Earlier this year, after reading the book, West Midlands Police Chief Constable Chris Sims claimed he felt compelled to question Mr Conway about his knowledge of the Birmingham attack – which saw two IRA bombs rip apart The Tavern in The Town and The Mulberry Bush pubs on November 21, 1974.

A total of 21 people were killed and a further 181 people were injured in the attacks.

In 1975 Birmingham-based Irishmen Hugh Callaghan, Patrick Joseph Hill, Gerard Hunter, Richard McIlkenny, William Power and John Walker were wrongly convicted of and sentenced to life imprisonment for the attacks – serving 16 years before their release in 1991.

They were later awarded compensation ranging from £840,000 to £1.2 million.

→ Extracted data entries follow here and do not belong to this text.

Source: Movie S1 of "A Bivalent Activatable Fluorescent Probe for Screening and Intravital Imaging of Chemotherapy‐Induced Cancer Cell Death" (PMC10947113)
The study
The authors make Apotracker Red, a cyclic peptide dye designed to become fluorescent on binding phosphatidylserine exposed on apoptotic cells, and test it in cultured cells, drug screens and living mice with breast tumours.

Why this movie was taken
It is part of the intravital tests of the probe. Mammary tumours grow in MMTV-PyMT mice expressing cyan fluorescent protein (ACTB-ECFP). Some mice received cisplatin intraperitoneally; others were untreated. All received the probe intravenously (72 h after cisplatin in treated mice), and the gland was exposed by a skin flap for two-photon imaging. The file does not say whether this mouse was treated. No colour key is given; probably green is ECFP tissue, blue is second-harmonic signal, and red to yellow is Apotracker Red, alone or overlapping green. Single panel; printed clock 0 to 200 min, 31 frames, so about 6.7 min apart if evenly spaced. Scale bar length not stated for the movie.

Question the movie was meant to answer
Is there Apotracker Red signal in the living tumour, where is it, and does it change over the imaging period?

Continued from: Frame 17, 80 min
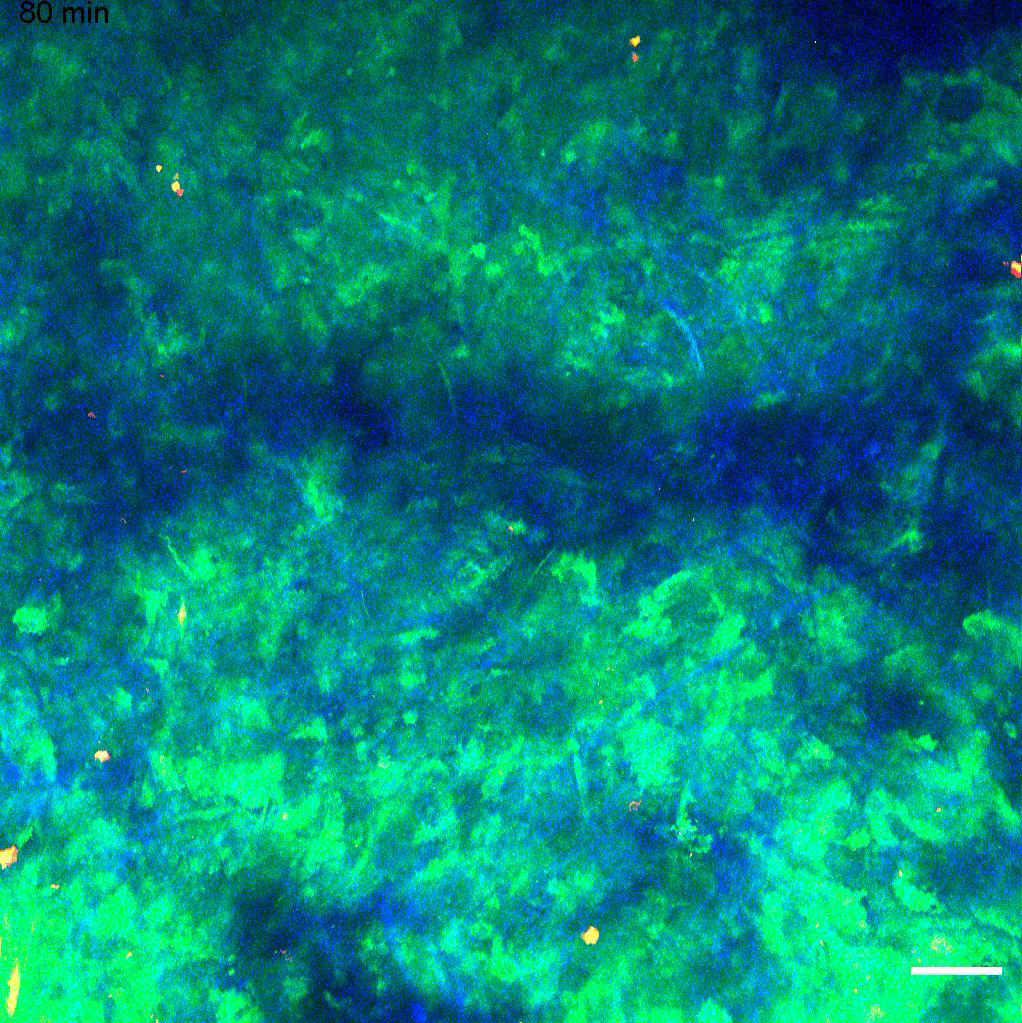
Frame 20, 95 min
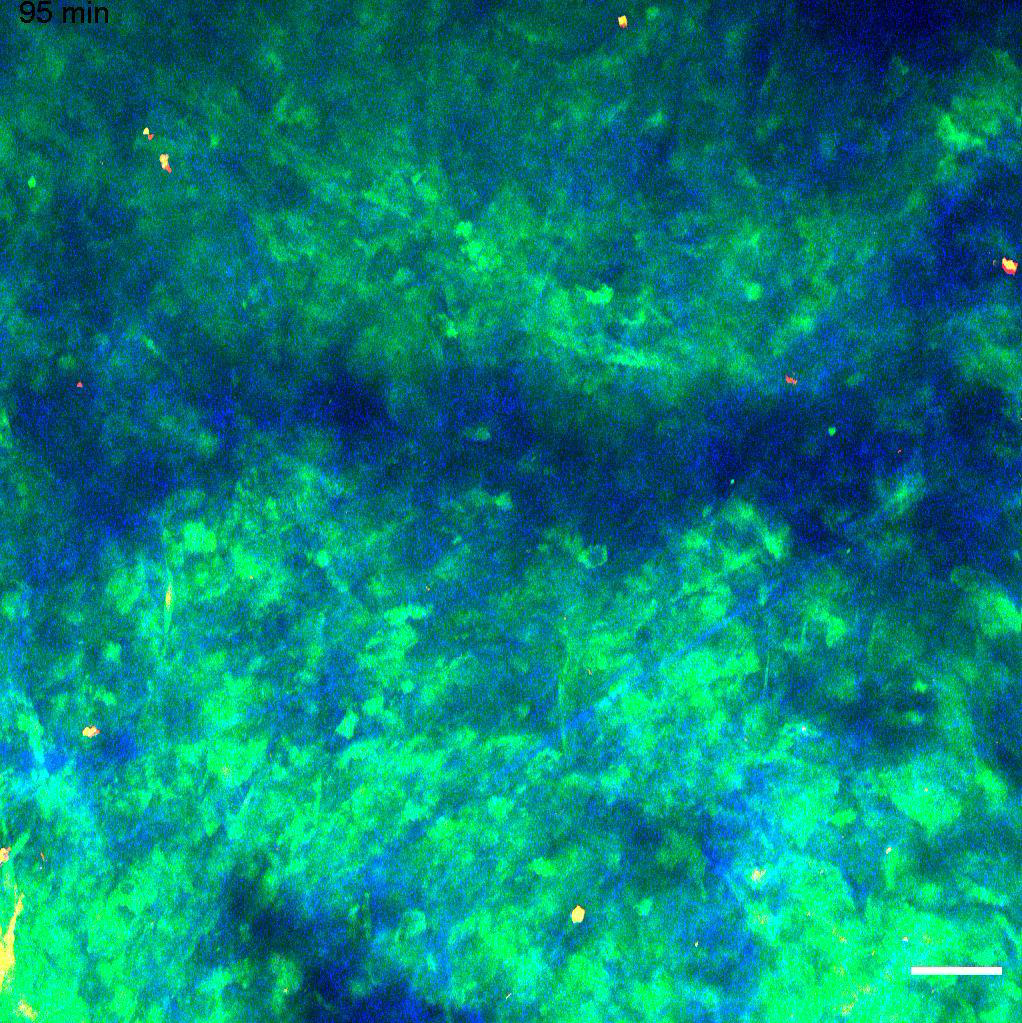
The tumour keeps creeping sideways over these 15 min, and most of its dead-cell material survives another change of depth. Both upper probe-positive bodies, the two lower lumpy ones and the spindle-shaped cell shift by similar amounts, while the lateral-margin bodies hardly move, again fitting a separate layer.

One upper body and its small separate piece seem to part from 85 to 95 min, but this does not show an apoptotic fragment drifting free. Since 15 min their spacing has shrunk and grown repeatedly along one image axis while staying nearly constant across it. Spacings between other bodies also vary on that axis, as expected if tissue moves while the scan is taken.

The largest probe-positive structure is now a streak near the lower margin, which roughly doubles in length, more than drift explains. Part of it lies close to where the earlier streaks should have moved, so refocusing on an elongated stromal or vessel-associated cell, or autofluorescence, is likelier than spreading death.

The ECFP-rich tissue beside collagen shows a rounded probe-positive focus at 85 min that fades at 90 and returns at 95, which points to depth change. The curved collagen strand and a ragged ECFP-positive cell vanish by 85 min, supporting refocusing. The small body at the gap's edge from 90 min sits where the stationary one lay before 80 min, so it is probably the same debris, not a new death.

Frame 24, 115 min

While stating that nothing in the book offered “compelling new evidence” in which to reopen the Birmingham bombings case, last month Chief Con Sims confirmed he was “making steps to speak to the author, who is not resident in this country” and revealed that a “complex process” had to be undertaken in order to put their questions to Mr Conway in Dublin.

In his book the author claims he was “appalled and personally ashamed of the bombings, which went against everything we claimed to stand for”.

He further details how he travelled with the late Dave Connell, then Chairman of the IRA Council, to a meeting held with leaders of the IRA movement in England to discuss the atrocity, although he did not attend the meeting.

He claims it was while there that O’Connell told him the Birmingham deaths were unintended, explaining: “The indications were that the [Birmingham] casualties were the result of yet another failure in the warning system, a succession of phone boxes from which the warning might have been relayed having proved to be inoperable.”Southside Provisional book by IRA man Kieran Conway-n

While West Midlands Police continue to investigate what route they can take in order to interview Mr Conway about his claims, justice campaigners in Birmingham have called for more immediate action.

Justice4The21 spokeswoman Julie Hambleton, who lost her sister Maxine in the IRA attacks, said: “We welcome the fact that the police are apparently trying to interview Kieran Conway following the claims he made in his recent book - although it has taken them months to come to this decision.

Her sister Jayne added: “As far as I am concerned, West Midlands Police continue to ignore their responsibility to bring the murderers of 21 innocent people to justice - and I think the vast majority of people believe this too.”

Mr Conway, who left the IRA in 1993, now works as a solicitor in Dublin specialising in criminal law.